Personal information
- Full name: Vladimir Sergeyevich Susin
- Date of birth: 11 June 1956
- Place of birth: Kaluga, Russian SFSR, USSR
- Date of death: 26 November 2025 (aged 69)
- Height: 1.72 m (5 ft 8 in)
- Position: Striker

Senior career*
- Years: Team / Apps / (Gls)
- 1978–1979: Lokomotiv Moscow / 14 / (1)
- 1979: FC Lokomotiv Kaluga
- 1980–1981: SKA Khabarovsk / 91 / (16)
- 1982: FC Lokomotiv Moscow / 9 / (0)
- 1983: SKA Khabarovsk / 39 / (6)

Managerial career
- 1994–1995: SKA Khabarovsk (assistant)
- 1996–1998: SKA Khabarovsk
- 1999–2001: Okean Nakhodka
- 2002–2005: FC Smena Komsomolsk-na-Amure
- 2006–2009: FC LuTEK-Energiya Luchegorsk (assistant)
- 2010: FC Mostovik-Primorye Ussuriysk

= Vladimir Susin =

Russian footballer and manager (1956–2025)

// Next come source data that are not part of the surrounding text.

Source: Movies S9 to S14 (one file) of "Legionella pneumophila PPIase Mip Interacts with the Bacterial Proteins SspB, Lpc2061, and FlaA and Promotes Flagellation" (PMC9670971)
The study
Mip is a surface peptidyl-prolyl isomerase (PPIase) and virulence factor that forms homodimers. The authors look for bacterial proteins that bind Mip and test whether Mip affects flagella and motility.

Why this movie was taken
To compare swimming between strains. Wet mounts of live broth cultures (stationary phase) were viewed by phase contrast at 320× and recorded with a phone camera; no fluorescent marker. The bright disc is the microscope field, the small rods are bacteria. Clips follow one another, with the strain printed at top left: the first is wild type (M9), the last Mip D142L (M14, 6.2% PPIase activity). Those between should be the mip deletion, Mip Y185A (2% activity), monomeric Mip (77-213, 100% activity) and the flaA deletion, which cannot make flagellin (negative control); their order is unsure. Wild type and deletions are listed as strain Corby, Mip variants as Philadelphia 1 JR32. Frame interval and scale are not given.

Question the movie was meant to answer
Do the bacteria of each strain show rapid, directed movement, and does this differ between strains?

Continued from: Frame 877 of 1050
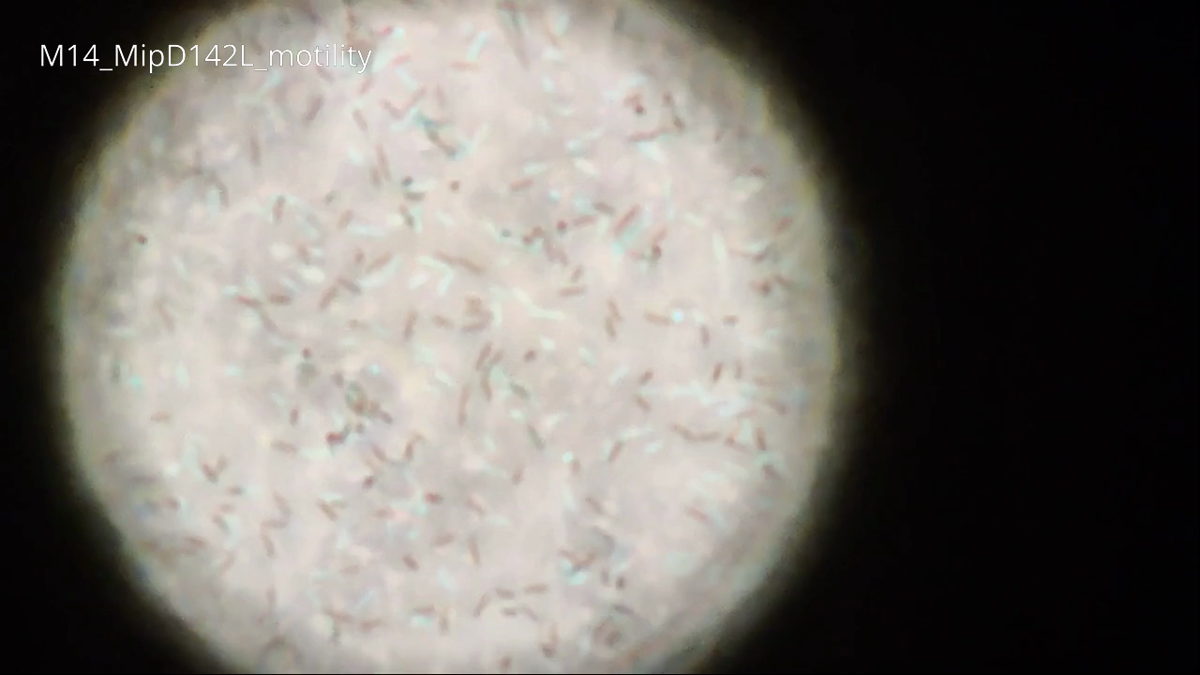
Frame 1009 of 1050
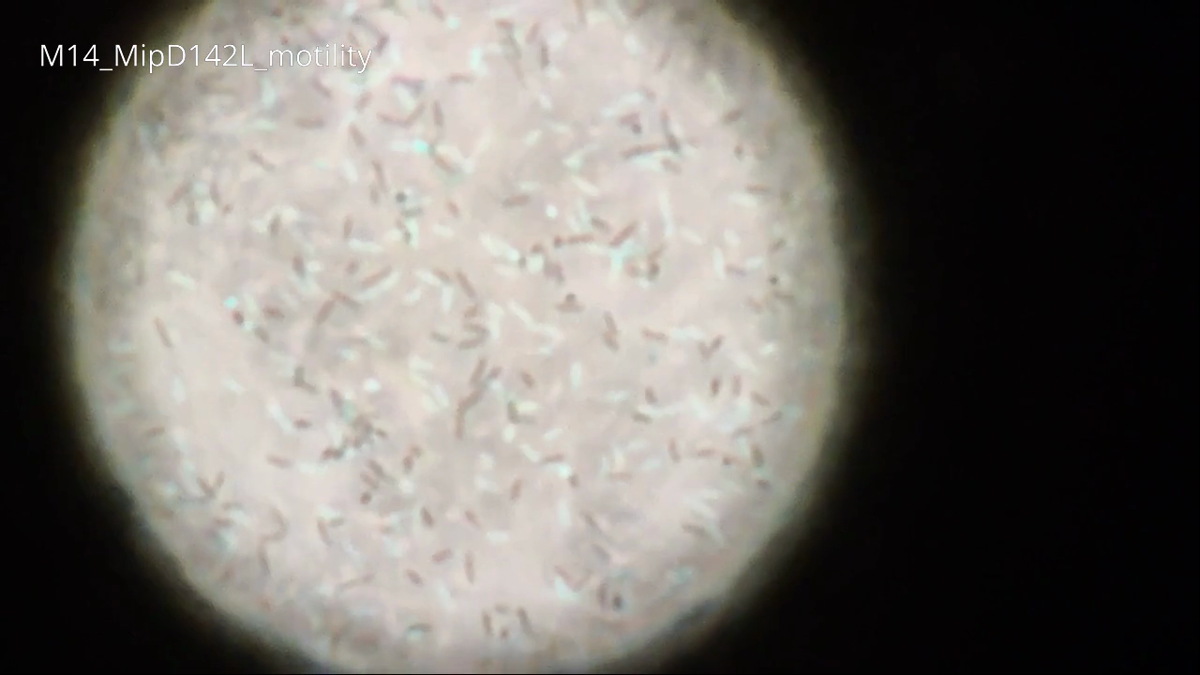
The Mip D142L culture holds both fixed and loose cells. The cluster in the lower left, the V-shaped pair beside it and the upper-left rod keep their arrangement, but only about half of the sharp cells are still in place after 20 frames, against about nine in ten in the flaA deletion. Roughly a third of the cells that can be followed shift by more than a third of a rod length in that time, which almost none did in the flaA deletion, the mip deletion or the monomer.

The loose cells turn and wander more than they run. One slips out between two rods and moves away about one and a half rod lengths while swinging round; an L-shaped pair near the rim pivots and creeps along. A cell just left of the cluster stays end-on as a dot for many frames and then lies down as a rod in nearly the same place, probably held by one end. Brownian motion could cause all of this, and no steady run stands out from chance, though swimmers well below a tenth of the cells could be missed.

The two active-site variants therefore do not look alike: D142L cells are partly free, Y185A cells are held. JR32 cells can evidently stay loose in a wet mount, but whether these swim remains open.

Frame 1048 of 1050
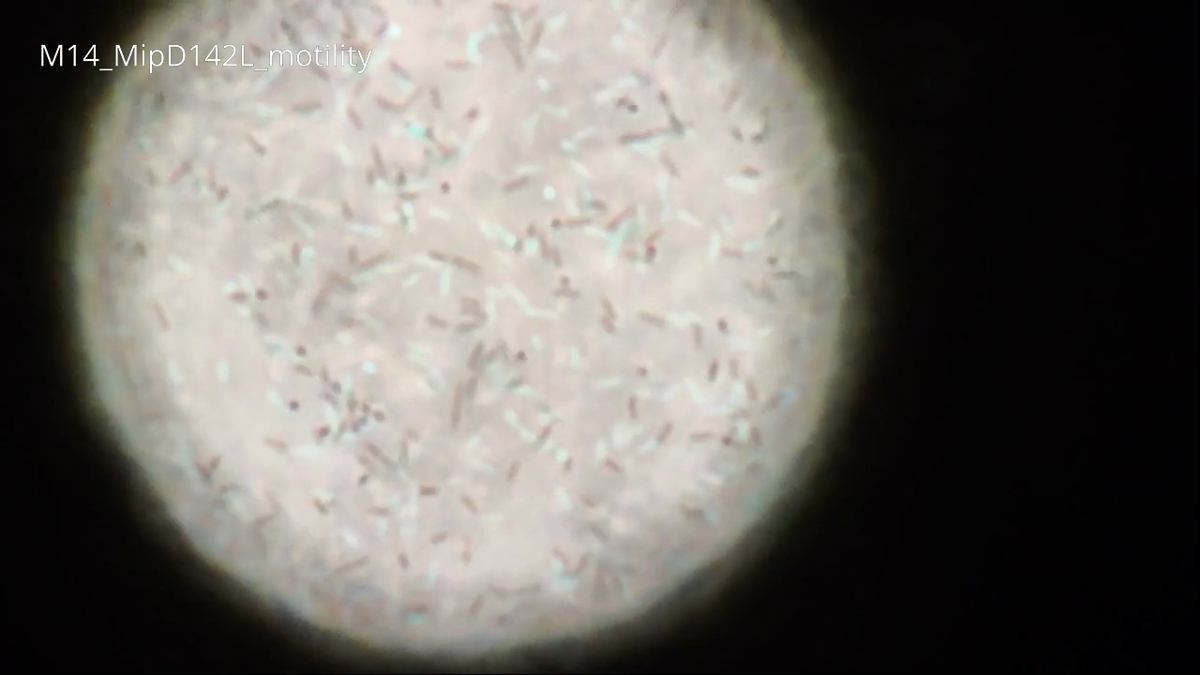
The Mip D142L cells stay partly loose to the end, still without a clear directed run. About six in ten sharp cells keep their place over 20 frames, and roughly a quarter of those followed shift by more than a third of a rod length, while the overall shift largely follows the disc. The cell beside the lower-left cluster goes on switching between dot and short rod as its neighbours keep still, so it really tips rather than drifting out of focus. It stays in each state for irregular lengths of time, not the steady spin a tethered, turning motor would give, so Brownian tipping of a cell held at one end explains it well.

Across the strains, the wild type is wholly loose, D142L partly so, and the flaA deletion, mip deletion, active monomer and Y185A are almost wholly fixed. That ordering would fit motility that tolerates 6% activity but not 2%, nor loss of the dimer. But it ranks how freely cells move, not swimming, because neither loose strain shows directed runs here. Adhesion to glass, culture state or the preparation could produce the same ranking, and stillness cannot distinguish missing flagella from stalled motors.

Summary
In *Legionella pneumophila*, an ion-driven motor at the cell pole turns a FlaA filament and pushes the rod. Mip could affect swimming if it helps flagellar proteins fold or assemble, but this movie shows cells, not flagella.

Frame times are unknown, so I use frame numbers. Wild-type cells (1–178) formed a dense suspension that drifted slowly together while every followed rod jostled and tipped independently; within 20 frames almost none kept its neighbours (7% in place, 5% by chance). The flaA deletion (179–351) was the opposite, with about 92% in place. The mip deletion (352–523), active monomeric Mip (525–701) and low-activity Y185A (703–875) were also fixed, at about 94%, 79% and 78% in their steadiest stretches. Population-wide shifts there came from the slide, phone or focus.

Mip D142L (from 877) lay between: about half its cells stayed in place, while others wandered, pivoted or tipped. Like the wild type, it consisted of short rods and end-on dots.

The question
Partly answered. The strains clearly differ in how freely their cells move: wild type fully, D142L partly, and the flaA deletion, mip deletion, monomer and Y185A hardly at all. Rapid, directed movement is not shown for any strain. Followed wild-type and D142L cells step in random directions, and straight runs are no commoner than chance. Steady swimmers making up about a tenth of the cells should have been found at half a rod length or more every two frames, but a smaller minority could be missed.

A later review of this work reports that Mip promotes flagellation and that the Y185A and monomer strains carry fewer flagella (PMC10017501), which agrees with their stillness here. The movie alone cannot prove the link: a missing filament should not stop Brownian jiggling, so the still cells are probably also held to the glass, and there is no JR32 wild-type control.

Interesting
1. Looseness and cell form go together. The two clips with loose cells (wild type, D142L) lack obvious filaments and share similar lighting; the four still clips contain long filaments (310, 352, 526, 835). The cultures or preparation sessions may differ, for example in growth stage, which would also alter flagellation, or Mip may affect division. The pattern is clear, the cause unsure. Matched growth curves, cell-length counts and FlaA blots would test it.

2. D142L and Y185A differ although both lose most catalysis (about 6% and 2%). Flagellar function may have a low threshold for activity, or Y185A may bind a partner less well; the review reports weaker binding of Lpc2061 by Y185A. Binding assays and flagellar counts for both variants, with a JR32 wild type, would separate these. Confidence is low while the clips differ in other ways.

3. One D142L cell tips repeatedly between dot and rod in one place (897–1049) while its neighbours keep still. Its irregular timing favours Brownian tipping of a cell held at one end over a turning motor. High-speed tracking, with and without an ionophore that stops the motor, would test this and would also show whether the wild-type jostling is active.

Vladimir Sergeyevich Susin (Владимир Серге́евич Сусин; 11 June 1956 – 26 November 2025) was a Russian professional football coach and a player. He last managed FC Mostovik-Primorye Ussuriysk in the Russian Second Division in 2010. Susin died on 26 November 2025, at the age of 69.